- _Task to complete_:
Copy word for word the lines from the start of the records through the line that contains "Why this movie was taken", both included.

- _Records contained in a dataset_:
---
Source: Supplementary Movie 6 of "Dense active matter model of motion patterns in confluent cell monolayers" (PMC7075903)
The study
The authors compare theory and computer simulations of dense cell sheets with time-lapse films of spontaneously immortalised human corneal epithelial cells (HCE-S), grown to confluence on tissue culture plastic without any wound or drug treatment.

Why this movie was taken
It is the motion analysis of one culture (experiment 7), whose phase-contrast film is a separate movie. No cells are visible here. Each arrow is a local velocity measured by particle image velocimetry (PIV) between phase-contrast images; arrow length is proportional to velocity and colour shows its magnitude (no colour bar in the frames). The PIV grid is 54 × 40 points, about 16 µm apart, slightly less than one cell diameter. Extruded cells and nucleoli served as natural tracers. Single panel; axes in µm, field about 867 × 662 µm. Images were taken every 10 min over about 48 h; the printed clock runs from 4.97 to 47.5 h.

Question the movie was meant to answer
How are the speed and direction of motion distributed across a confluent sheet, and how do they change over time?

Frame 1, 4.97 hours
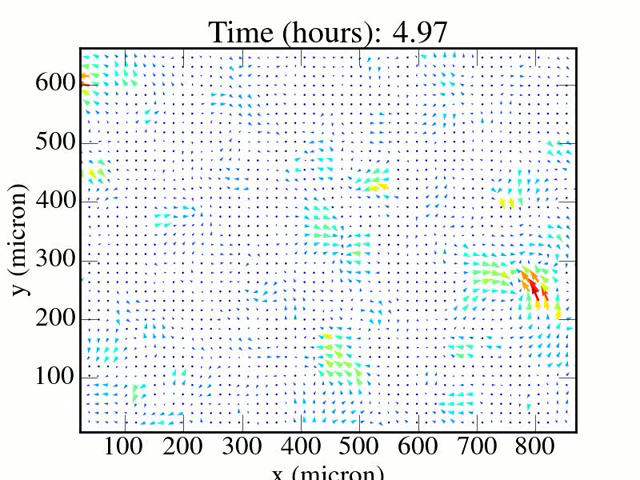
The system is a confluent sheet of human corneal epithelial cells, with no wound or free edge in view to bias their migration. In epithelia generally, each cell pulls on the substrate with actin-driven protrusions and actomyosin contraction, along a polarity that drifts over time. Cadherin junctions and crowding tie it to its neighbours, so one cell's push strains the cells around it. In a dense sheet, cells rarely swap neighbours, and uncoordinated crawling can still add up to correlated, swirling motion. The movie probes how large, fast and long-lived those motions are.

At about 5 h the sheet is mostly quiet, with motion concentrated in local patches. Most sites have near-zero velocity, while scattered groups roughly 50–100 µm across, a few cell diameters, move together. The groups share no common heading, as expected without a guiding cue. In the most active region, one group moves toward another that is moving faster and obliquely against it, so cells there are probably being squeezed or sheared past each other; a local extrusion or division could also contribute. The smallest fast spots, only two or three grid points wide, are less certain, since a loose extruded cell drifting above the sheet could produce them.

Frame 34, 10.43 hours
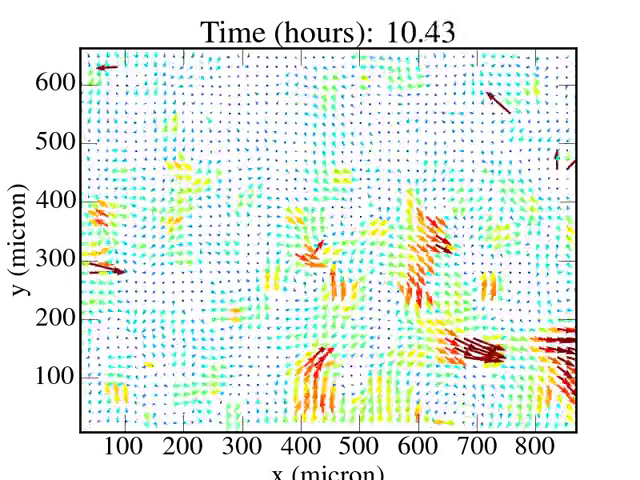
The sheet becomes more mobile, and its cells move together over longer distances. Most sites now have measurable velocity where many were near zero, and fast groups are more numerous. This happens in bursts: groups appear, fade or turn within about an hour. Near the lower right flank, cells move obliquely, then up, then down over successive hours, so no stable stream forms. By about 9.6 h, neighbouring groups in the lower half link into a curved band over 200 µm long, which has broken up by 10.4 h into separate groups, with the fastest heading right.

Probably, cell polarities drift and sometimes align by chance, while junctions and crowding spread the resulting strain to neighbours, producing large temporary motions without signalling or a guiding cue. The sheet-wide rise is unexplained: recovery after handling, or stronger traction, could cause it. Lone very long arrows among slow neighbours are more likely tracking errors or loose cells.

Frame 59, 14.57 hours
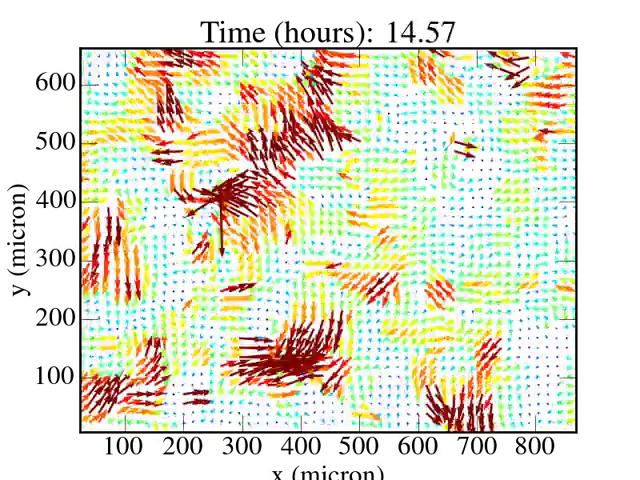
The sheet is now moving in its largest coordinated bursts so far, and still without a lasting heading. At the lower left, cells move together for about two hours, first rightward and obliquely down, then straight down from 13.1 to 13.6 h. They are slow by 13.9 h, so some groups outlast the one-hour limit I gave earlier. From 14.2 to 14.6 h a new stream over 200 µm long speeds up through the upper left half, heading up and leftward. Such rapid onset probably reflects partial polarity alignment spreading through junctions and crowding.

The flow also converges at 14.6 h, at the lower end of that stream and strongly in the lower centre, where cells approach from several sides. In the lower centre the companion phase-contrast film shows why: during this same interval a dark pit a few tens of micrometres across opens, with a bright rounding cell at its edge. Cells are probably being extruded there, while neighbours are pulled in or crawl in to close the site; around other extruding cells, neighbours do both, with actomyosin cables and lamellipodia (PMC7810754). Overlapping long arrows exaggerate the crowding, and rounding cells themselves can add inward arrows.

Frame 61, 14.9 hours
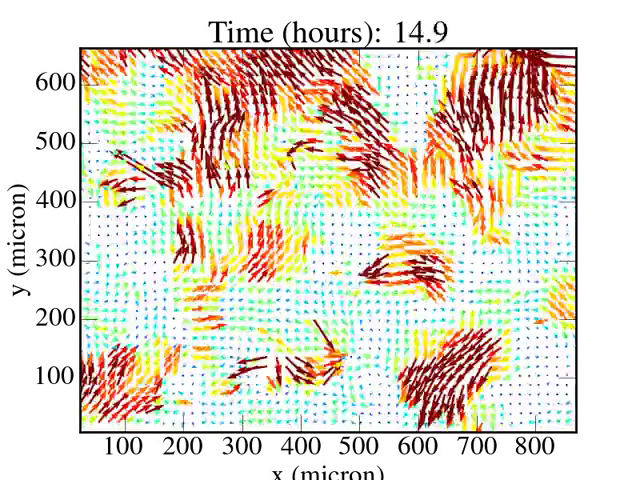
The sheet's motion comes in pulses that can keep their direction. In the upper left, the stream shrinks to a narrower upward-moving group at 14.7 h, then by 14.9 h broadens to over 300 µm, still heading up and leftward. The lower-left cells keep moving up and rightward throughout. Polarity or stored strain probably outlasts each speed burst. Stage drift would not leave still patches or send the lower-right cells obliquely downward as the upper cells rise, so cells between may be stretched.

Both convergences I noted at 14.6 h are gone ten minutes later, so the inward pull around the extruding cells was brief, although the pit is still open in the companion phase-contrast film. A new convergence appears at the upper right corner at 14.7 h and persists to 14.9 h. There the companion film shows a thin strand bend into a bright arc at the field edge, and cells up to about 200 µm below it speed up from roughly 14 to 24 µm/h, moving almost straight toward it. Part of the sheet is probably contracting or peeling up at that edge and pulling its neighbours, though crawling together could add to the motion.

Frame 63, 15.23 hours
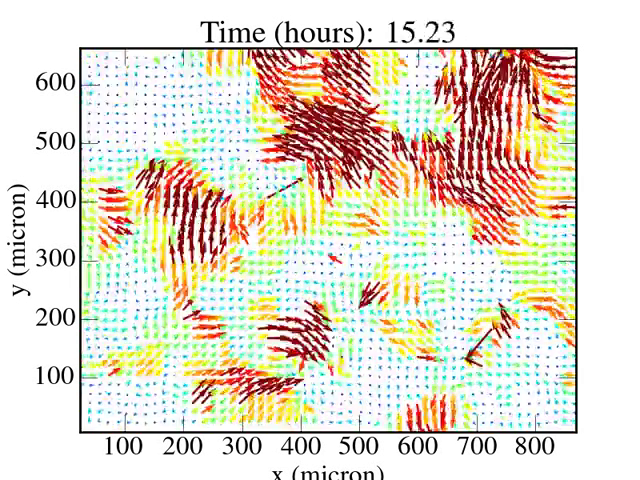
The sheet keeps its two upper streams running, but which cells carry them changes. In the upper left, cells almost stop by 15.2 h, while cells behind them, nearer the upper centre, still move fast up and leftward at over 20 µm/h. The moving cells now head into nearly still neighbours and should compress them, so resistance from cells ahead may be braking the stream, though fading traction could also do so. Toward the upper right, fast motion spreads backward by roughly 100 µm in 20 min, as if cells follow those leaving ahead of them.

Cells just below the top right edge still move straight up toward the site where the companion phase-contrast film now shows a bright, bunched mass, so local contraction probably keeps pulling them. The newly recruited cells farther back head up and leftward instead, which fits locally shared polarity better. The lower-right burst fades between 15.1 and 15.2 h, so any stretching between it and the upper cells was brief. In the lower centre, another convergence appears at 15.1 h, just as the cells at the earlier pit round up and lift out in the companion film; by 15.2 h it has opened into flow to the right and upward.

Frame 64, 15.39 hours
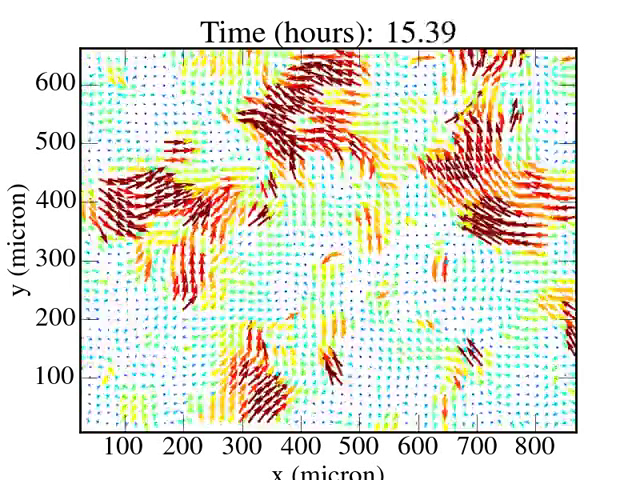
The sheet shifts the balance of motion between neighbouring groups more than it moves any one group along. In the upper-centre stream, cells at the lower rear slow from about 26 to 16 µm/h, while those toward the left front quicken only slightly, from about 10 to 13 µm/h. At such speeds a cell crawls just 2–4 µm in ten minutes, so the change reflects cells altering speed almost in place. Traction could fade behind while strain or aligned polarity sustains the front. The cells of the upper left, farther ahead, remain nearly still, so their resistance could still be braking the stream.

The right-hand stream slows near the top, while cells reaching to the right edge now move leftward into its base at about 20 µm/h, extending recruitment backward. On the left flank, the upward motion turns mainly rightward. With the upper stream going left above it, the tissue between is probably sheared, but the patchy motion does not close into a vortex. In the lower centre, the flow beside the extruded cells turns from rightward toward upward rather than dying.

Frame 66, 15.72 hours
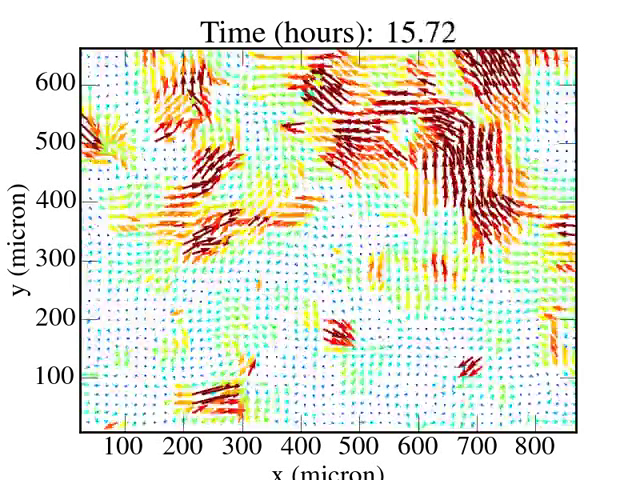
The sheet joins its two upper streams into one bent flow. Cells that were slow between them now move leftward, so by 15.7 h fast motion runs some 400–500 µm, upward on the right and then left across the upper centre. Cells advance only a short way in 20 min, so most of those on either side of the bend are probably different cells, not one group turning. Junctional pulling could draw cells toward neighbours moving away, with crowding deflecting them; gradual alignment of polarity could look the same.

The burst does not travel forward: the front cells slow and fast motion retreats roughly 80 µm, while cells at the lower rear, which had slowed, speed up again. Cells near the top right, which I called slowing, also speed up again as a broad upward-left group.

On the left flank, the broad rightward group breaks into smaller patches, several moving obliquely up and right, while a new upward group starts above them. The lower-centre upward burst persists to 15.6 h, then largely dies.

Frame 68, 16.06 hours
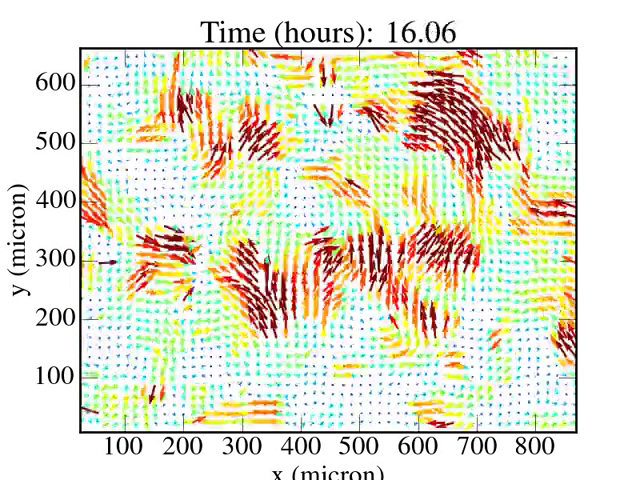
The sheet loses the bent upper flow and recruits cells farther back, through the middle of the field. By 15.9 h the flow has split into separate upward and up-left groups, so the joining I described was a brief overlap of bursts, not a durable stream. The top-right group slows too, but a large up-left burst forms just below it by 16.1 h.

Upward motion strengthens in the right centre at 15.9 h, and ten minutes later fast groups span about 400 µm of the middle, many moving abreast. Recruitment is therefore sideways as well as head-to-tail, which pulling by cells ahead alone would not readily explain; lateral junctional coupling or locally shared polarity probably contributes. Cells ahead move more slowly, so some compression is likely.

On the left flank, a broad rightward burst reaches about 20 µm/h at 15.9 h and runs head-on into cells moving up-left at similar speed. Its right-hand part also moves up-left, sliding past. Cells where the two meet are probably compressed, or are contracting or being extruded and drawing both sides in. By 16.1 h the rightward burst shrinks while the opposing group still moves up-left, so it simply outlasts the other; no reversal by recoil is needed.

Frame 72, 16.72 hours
---
- _Answer below_:
Source: Supplementary Movie 6 of "Dense active matter model of motion patterns in confluent cell monolayers" (PMC7075903)
The study
The authors compare theory and computer simulations of dense cell sheets with time-lapse films of spontaneously immortalised human corneal epithelial cells (HCE-S), grown to confluence on tissue culture plastic without any wound or drug treatment.

Why this movie was taken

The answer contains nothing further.